If the non-Trump candidates, specifically Florida's Marco Rubio and Ohio's John Kasich, were able to win their home states, they might amass enough delegates to keep Trump short of the 1,237 delegates required to clinch the nomination.

But what happens if neither, or even just one, can beat Trump? "Then, if you care deeply about where the party goes," Ginsberg said, "you get into the rules a little bit."
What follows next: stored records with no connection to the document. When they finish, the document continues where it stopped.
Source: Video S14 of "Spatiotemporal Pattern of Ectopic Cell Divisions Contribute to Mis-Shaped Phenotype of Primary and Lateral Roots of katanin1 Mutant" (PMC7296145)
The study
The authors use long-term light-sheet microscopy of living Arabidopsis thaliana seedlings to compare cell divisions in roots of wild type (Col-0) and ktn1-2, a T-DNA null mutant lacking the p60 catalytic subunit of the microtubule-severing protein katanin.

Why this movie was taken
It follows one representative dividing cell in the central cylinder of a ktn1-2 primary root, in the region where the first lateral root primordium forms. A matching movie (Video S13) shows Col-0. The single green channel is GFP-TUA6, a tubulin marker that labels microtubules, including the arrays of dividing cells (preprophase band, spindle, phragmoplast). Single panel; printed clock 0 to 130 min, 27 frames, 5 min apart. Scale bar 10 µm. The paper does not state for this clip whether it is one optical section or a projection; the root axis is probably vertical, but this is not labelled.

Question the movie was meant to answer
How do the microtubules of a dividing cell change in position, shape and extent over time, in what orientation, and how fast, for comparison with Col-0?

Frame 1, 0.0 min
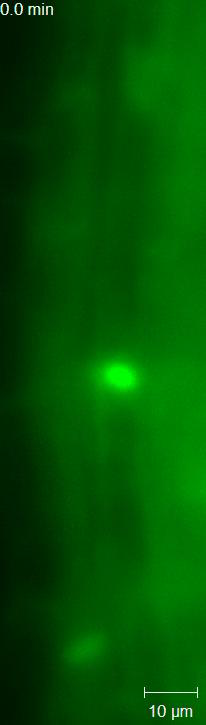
This is a cell in the central cylinder of a root, in a region about to build a lateral root primordium, and it is reorganising its microtubules to divide. In plant cells generally, a cortical preprophase band marks the future division site, a spindle separates the chromosomes, and a phragmoplast then guides vesicles to the growing cell plate. The phragmoplast expands outward by adding microtubules at its rim while older ones behind it disassemble. Katanin's p60 subunit severs microtubules, and in petiole epidermis its loss slows phragmoplast expansion (PMC5443160). In ktn1-2 that cutting is missing, so the movie tests how far, how fast and at what angle the array travels without it.

The cell is already in division: GFP-TUA6 is concentrated in one dense oval, about 7 µm across the file and 5 µm along it, while the surroundings show only diffuse tubulin signal. Because the oval is longer across the presumed root axis, and slightly tilted, its microtubules probably run across the file, as a late spindle or a phragmoplast just forming; no dark midline tells these apart. Either would place the new plate along the root. About 50 µm along the tissue, a fainter, more tilted tubulin body may be a second dividing cell, partly out of focus.

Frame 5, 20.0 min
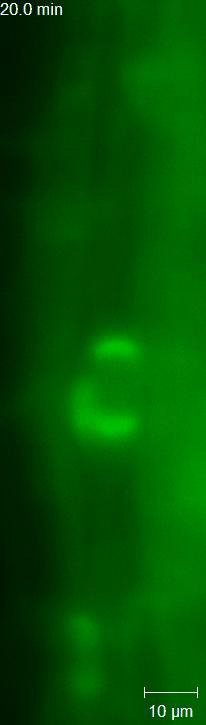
The phragmoplast is now expanding, and mostly along the root axis. The compact GFP-TUA6 body rounds up by 5 min, lengthens into a barrel by 10 and hollows into two bands by 15; from 5 min its outer extent grows steadily from about 7 to 19 µm, roughly 0.4 µm/min per edge. Loss of tubulin from the middle fits microtubules disassembling behind an advancing rim, so without katanin this clearing still happens. Separating spindle halves would look similar briefly, but they would be expected to part across the file here, not along it. The plate is therefore probably longitudinal, seen edge-on or nearly so, with each band formed by microtubules lying across it.

A second array appears beside it. A faint tubulin arc about 15 µm long lies along the adjacent file at 15 min, then shortens to about 10 µm and doubles in brightness by 20, when it overlaps one band to make a C. Part of a ring-shaped rim could look like this, but a rim should lengthen as the ring grows. The arc is more likely a mitotic array condensing in a neighbouring cell.

The fainter body farther down also splits into two lengthwise-separated foci, about 10 µm apart by 20 min, so it is probably dividing similarly.

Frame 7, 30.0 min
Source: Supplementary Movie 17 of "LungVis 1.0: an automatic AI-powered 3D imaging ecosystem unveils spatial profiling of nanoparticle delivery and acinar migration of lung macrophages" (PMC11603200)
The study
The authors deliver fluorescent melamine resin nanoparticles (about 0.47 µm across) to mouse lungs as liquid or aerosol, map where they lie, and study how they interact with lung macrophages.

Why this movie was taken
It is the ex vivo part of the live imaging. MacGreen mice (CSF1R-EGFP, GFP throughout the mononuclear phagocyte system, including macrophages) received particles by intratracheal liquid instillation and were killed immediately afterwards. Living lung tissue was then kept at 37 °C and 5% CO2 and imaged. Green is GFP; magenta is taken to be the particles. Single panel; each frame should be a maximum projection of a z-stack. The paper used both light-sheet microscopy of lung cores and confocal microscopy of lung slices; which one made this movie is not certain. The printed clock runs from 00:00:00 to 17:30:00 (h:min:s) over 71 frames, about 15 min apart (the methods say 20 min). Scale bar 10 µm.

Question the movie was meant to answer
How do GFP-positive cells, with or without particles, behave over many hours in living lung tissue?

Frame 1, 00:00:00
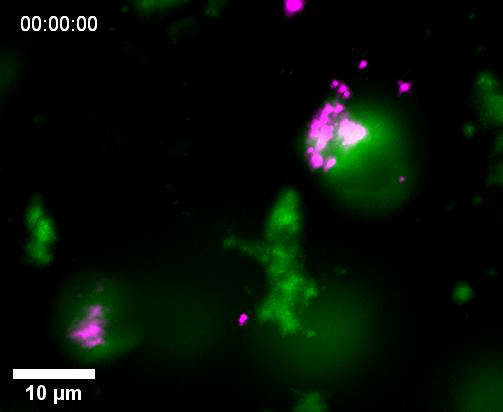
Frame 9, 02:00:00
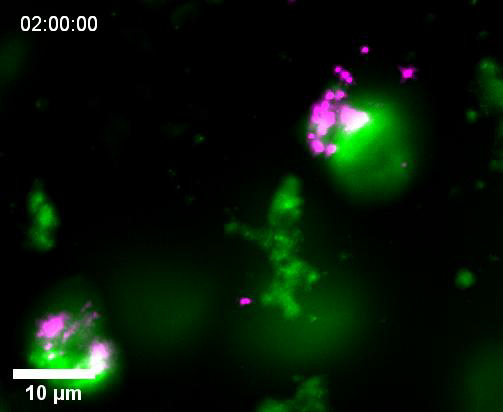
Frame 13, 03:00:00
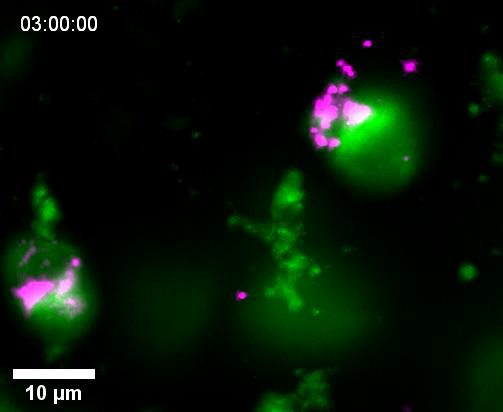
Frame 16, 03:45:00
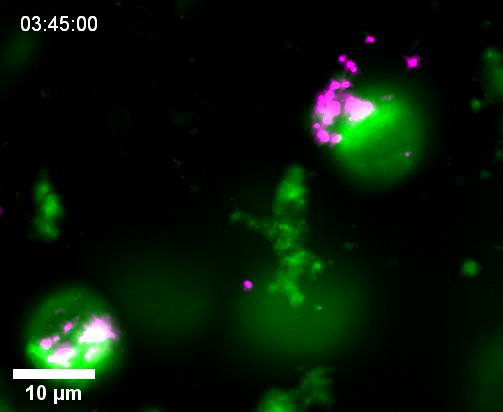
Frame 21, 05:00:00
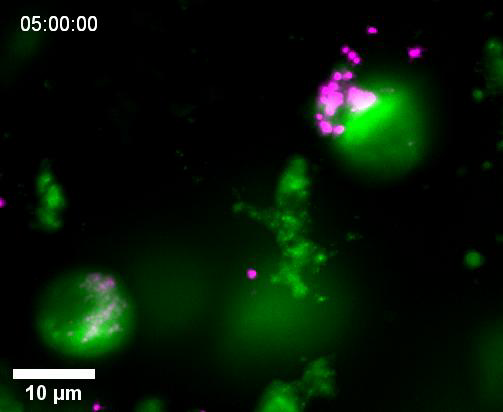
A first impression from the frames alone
Particles on both sides of a reshaping cell stay locked to each other for 17.5 hours. Seen: the lone particle keeps nearly the same offset from the crescent from start to end (within a few tenths of a micrometre by eye), although the outline between them goes from round to angular. The clump shifts only slightly from the crescent. In the mobile cell, cargo rearranges within 15 minutes. Known: internal phagosomes normally move along the cytoskeleton. Inference: most of this cell's particles are probably attached to a fixed surface such as epithelium or mucus, or this cell has arrested phagosome transport. The C-shaped crescent around a GFP-poor gap might trace the edge of an unlabelled cell or an alveolar pit.

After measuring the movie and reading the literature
Particles stay put around a reshaping lung macrophage
In one movie of living mouse lung tissue, the particles around and over one stationary macrophage kept their arrangement to within about half a micrometre for 17.5 hours while the cell changed shape; many may simply be stuck to the tissue, but the movie cannot show which are inside the cell.

Two limits come first. This is one cell in one movie, and whether its particles are inside or outside it cannot be tested: there is no z-stack, membrane or epithelial marker.

A loaded macrophage in the upper right stays in place while another crawls elsewhere in the field. The first reader noticed that the stationary cell's particles keep their arrangement. They do. After removing drift, the lone particle shifts by 0.2-0.4 µm over 17.5 h and the clump by 0.05 µm; 23 of 23 bead features in and near the cell stay within 0.3 µm rms, though the search window limits that count. Meanwhile the GFP outline moves by up to 1.5 µm, partly perhaps through focus. The measurements can see motion: the crawling cell's pattern changes between frames (0.68 against 0.99), and faint spots at the stationary clump's tip wander over more than 1 µm, which argues against general transport arrest, if they are one object.

The first reader proposed attachment or arrested transport. Three of four particle groups outside any GFP outline are as still as the crescent, and the crescent beads look like them. Adhesion to the alveolar surface is therefore my best reading for the crescent, at about 55%. Several results weaken it. The fourth outside bead jitters over 2-3 µm without leaving. The lone particle's slow drift resembles the free particles', but also the cell edge's, and changes over ten frames follow neither; it is dim and slightly GFP-coincident, so its position is undecided. The crawling cell's cargo also becomes stable (0.92) once that cell settles, so quiet cargo in a resting cell would look much the same. And in vivo most particles are engulfed by 24 h, whereas this crescent is unchanged at 17.5 h. The clump overlaps the brightest GFP and is best taken as cargo, but is saturated. An unlabelled cell or pit behind the crescent is untestable.

The source paper shows this cell in Fig. 6f but marks and discusses only mobile ones. It reports free particles on septa and a stationary macrophage minority. Sessile alveolar macrophages and pausing or slow phagosomes are published elsewhere. A second cell beside a bead cluster appears in one still; Movie 16 offers no match and its free particles were too poorly tracked to help.

What is left as new is a measured fixity around one cell. The observation is sound, ordinary, and unexplained between adhesion and quiet cargo. It would matter only if 3D stacks with a membrane marker showed that a living cell could reach these beads and left them uneaten.

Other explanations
1) Quiet intracellular cargo in a non-migrating cell, about 25%. For: the 1 mobile cell's cargo also becomes stable (0.92) once it settles; phagosomes can pause or move only slowly. Against: 1 µm phagosomes in culture shuttle over micrometres. 2) All particles in one cell with arrested phagosome transport, about 12%. For: 23 of 23 features still. Against: tip spots move; 3 groups without any cell are just as still. 3) Dying or dead cell, about 8%. For: rounded, non-migrating, no uptake. Against: GFP mean retained (86 at start, 100 at end), outline and tip spots change. 4) Display or registration artefact: rejected; moving and still objects are separated after the same registration. 5) Crescent traces an unlabelled cell or pit: cannot tell, no marker.

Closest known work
Nearest: PMC11603200 (opened), the source: same cell shown, free NPs and stationary macrophages reported; left new is only the measured fixity of the particles around one cell. PMC12890529 (opened, passages): alveolus-adherent sessile alveolar macrophages in live lungs; same kind of non-moving cell, no particles followed in the passages read. PMC12594175 (opened, passages): macrophages crawl to deposited NPs and take them up; opposite behaviour. PMC5719076 (opened, passages): 1 µm phagosomes shuttle, 2 µm ones pause most. PMC9512794 (opened, passages): about 30% of phagosomes show only slow movement. PMC1524958 (abstract only): motion of magnetic particles in human lung macrophages.

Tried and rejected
The lone particle following tissue rather than cell: not supported (10-frame differences; detrended correlations 0.1-0.4). An affine tissue map only cut its rms from 0.16 to 0.14 µm. Raw slow-drift correlations were dropped as evidence because the GFP edge also correlates. Tracking the upper crescent end first gave a 1.77 µm range from identity switching. Movie 16 free-particle pairs varied by 0.56-1.6 µm rms, limited by defocus and lost beads, and do not support fixity. GFP level could not decide inside versus outside.

Ginsberg explained that 73 percent of the delegates at the GOP convention "are chosen at state conventions or by state party executive committees with little or no input from the candidate who wins that state." Those delegates are bound, on the convention's first ballot, to vote for the presidential candidate chosen by their state's voters. But they're not bound to do so on subsequent ballots. And even on the first ballot, they're not bound to vote in the candidate's interest on rules issues, credentials challenges, or other questions that can loom large in the arcane proceedings of the convention.

"So if you were to devise a plan to stop a runaway nominee," Ginsberg said, "you would have to do a lot of state-by-state organizing, win the delegates at the convention."

COMMENT:  Read the whole thing.  It's a manual on how to shake up a convention, and the nominating process.  One group that's praying for this are the TV executives.  It's exciting television – intrigue, backstabbing, double dealing, smoke-filled hotel rooms – all the things you need for a sound foreign policy.